The probiotics in yogurt and pills don’t naturally occur in your gut in high density. They don’t colonize, which is why some people take probiotics daily. Some studies have shown that probiotics can help alleviate gastrointestinal problems in people. And prebiotics—fibrous foods such as onions, garlic, and leeks—can promote beneficial bacteria that naturally occur in our digestive tracts. Several animal studies have shown that probiotics given to healthy mice prevent inflammation. But Arthur wanted to know if probiotics could reverse inflammation and whether that would prevent cancer.

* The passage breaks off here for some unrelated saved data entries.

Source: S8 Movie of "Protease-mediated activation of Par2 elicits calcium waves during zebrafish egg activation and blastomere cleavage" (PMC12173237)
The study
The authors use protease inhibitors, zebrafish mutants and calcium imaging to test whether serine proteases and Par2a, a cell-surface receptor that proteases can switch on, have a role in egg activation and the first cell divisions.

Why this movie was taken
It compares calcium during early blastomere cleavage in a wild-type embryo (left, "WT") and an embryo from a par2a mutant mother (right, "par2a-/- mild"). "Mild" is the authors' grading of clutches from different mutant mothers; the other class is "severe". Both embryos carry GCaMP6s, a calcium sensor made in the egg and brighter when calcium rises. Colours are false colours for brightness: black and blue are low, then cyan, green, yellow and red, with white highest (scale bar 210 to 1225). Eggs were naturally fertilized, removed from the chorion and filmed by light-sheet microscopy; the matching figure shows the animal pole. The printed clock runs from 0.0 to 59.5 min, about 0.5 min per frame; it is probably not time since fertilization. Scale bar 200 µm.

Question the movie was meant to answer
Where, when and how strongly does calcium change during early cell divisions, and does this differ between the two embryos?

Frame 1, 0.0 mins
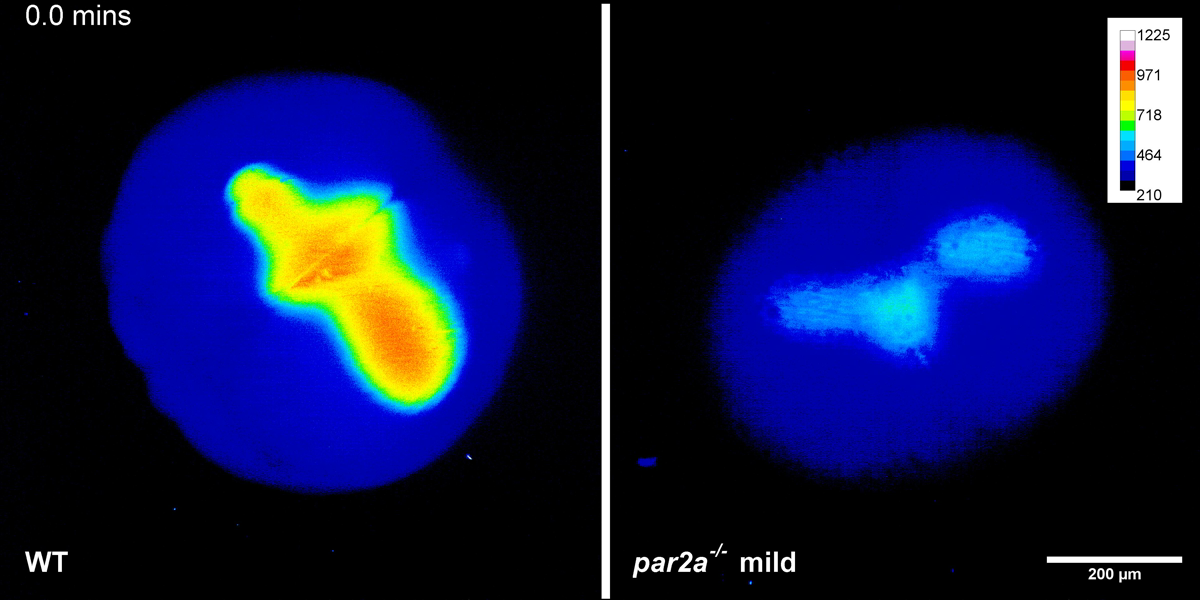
These are two cleaving zebrafish embryos, each a cap of cytoplasm dividing on top of a large yolk cell. With little zygotic transcription yet, the divisions run on maternal supplies, so a mother lacking Par2a can affect her embryos from fertilization onward. In other zebrafish work, calcium released from the endoplasmic reticulum through IP3 receptors rises locally as each furrow is positioned, extends, deepens and zips its daughter membranes together. Protease-activated receptors usually signal through G proteins to IP3 (PMC12176225), so the movie asks whether losing Par2a weakens or misplaces these rises.

Both embryos already have calcium raised in a restricted central band, while the surrounding cytoplasm stays low. In wild type, a strong band with a wider middle reads about 700 to 900, and a fine straight line across that middle is probably the first furrow. The arms on either side may mark second-cleavage furrows forming at right angles to it, though no cell outlines confirm this. The mutant's band is weaker, about 450 to 570, narrower and offset between its two halves.

The low surroundings fall in the same brightness step in both, so there is no gross difference in background. That step is wide and may include camera offset, so sensor amount, depth and division phase could still differ. One frame cannot separate a weaker signal from a different moment in the cycle.

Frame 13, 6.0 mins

She set up a study that used mice genetically designed to develop colitis. At the first sign of inflammation, she fed them common probiotics. But something surprising happened: the probiotic mice developed cancerous tumors much earlier than the control group did.

“I was stunned,” Jobin says. “I thought the probiotics might offer a minimal benefit.”

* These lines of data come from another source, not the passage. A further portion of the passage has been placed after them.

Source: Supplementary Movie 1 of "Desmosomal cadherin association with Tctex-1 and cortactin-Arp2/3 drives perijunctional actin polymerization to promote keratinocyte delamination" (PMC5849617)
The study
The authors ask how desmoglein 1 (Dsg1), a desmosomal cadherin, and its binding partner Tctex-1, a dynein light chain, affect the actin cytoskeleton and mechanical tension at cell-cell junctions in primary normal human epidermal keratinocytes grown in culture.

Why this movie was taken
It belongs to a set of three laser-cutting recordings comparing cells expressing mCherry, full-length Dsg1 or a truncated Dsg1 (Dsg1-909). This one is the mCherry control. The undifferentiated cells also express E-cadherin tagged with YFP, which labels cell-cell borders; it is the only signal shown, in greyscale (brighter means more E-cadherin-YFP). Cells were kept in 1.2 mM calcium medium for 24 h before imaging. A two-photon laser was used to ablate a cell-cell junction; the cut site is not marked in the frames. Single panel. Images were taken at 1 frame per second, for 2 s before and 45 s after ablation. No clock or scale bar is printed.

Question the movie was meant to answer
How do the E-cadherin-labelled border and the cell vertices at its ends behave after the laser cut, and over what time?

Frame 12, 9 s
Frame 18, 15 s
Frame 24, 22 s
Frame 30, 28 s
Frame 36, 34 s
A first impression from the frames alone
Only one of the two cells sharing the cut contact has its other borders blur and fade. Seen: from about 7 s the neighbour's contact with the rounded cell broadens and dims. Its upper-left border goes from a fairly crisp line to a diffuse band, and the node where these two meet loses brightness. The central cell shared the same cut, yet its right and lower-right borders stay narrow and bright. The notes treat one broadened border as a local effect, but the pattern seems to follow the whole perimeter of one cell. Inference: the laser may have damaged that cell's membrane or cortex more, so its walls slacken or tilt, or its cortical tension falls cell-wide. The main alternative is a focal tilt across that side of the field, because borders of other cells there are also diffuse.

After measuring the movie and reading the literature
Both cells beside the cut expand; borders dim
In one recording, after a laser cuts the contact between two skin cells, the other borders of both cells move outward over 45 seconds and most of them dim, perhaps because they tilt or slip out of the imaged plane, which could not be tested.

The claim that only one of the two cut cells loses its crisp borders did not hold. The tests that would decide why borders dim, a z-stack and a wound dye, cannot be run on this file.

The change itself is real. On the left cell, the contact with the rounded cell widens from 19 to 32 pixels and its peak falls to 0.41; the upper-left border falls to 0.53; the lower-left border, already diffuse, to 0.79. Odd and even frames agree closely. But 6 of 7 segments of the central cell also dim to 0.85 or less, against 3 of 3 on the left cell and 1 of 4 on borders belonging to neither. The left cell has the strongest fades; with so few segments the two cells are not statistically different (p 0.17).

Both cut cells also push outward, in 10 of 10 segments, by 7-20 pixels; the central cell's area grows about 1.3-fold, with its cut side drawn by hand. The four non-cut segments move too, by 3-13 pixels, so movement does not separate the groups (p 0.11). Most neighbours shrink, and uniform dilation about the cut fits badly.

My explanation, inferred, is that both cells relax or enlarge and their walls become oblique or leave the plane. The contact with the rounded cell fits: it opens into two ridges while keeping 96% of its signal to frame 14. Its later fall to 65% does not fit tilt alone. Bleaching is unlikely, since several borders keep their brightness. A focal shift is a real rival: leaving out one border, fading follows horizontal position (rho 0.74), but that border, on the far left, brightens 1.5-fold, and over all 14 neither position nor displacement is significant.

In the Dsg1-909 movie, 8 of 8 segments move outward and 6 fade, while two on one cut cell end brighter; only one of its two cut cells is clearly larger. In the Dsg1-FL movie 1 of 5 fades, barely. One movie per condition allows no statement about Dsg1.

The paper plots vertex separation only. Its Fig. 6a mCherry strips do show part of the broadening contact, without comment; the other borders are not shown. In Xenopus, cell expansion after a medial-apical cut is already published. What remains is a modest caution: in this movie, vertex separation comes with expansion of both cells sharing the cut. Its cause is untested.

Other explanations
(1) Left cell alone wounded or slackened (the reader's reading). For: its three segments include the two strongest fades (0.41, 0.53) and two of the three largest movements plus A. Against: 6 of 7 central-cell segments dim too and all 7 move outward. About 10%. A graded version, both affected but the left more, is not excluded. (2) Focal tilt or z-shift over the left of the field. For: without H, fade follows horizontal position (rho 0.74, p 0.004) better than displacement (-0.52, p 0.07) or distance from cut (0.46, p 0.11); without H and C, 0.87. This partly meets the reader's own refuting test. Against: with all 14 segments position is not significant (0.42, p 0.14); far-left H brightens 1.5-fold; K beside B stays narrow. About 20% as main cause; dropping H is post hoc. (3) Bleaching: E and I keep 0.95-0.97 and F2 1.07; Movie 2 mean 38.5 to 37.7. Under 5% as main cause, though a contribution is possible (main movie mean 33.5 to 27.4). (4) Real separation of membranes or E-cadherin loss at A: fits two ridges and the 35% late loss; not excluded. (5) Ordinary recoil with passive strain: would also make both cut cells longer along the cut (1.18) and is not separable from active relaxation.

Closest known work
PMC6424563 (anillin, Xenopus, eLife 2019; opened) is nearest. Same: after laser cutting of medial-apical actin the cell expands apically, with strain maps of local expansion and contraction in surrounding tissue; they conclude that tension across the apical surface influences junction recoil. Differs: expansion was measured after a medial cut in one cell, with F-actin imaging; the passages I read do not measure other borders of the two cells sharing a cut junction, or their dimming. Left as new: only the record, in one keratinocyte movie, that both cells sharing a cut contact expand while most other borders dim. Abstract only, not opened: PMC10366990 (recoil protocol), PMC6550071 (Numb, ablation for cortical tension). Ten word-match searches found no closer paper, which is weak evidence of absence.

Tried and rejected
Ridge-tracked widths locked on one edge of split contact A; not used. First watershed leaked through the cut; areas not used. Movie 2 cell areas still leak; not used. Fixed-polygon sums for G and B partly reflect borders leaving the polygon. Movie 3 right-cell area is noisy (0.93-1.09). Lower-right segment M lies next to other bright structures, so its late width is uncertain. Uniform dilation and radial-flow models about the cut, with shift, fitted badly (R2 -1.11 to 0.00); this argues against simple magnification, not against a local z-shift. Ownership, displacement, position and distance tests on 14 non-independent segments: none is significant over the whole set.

Still, Jobin and Arthur are careful not to say that probiotics caused cancer.

“We think they changed the composition of the microbiota in the mice,” Arthur says. And that change ramped up cancer development.

But most of those genetically altered mice were going to form tumors anyway. The vast majority of people with colitis won’t get colon tumors. Still, altering a patient’s microbiota might have unforeseen consequences.

How do probiotics alter the gut? And how can we maximize the benefit and minimize the detriment?

Click to read photo caption. Photo by Donn Young

Jobin says it might have to do with when you take probiotics. If you have mild digestive issues, probiotics might keep “bad” bacteria in check and that in turn could help alleviate symptoms. But once a person has a gastrointestinal disease that has triggered a strong immune response, probiotics may no longer provide a benefit and might fuel an already existing bacterial problem in the patient’s gut.

Those “maybes” and “mights” aren’t very scientific. What do those “good” bacteria” actually do once inside our bellies?

“We don’t know,” Jobin says. “We need to learn a lot more about probiotics and the microbiota.”



Christian Jobin is an associate professor in the Departments of Pharmacology, Medicine, and Microbiology and Immunology in the School of Medicine. Janelle Arthur is a postdoctoral fellow in Jobin’s lab. They and contributing colleagues received funding from several sources, including the National Institutes of Health, the American Institute for Cancer Research, and UNC’s University Cancer Research Fund.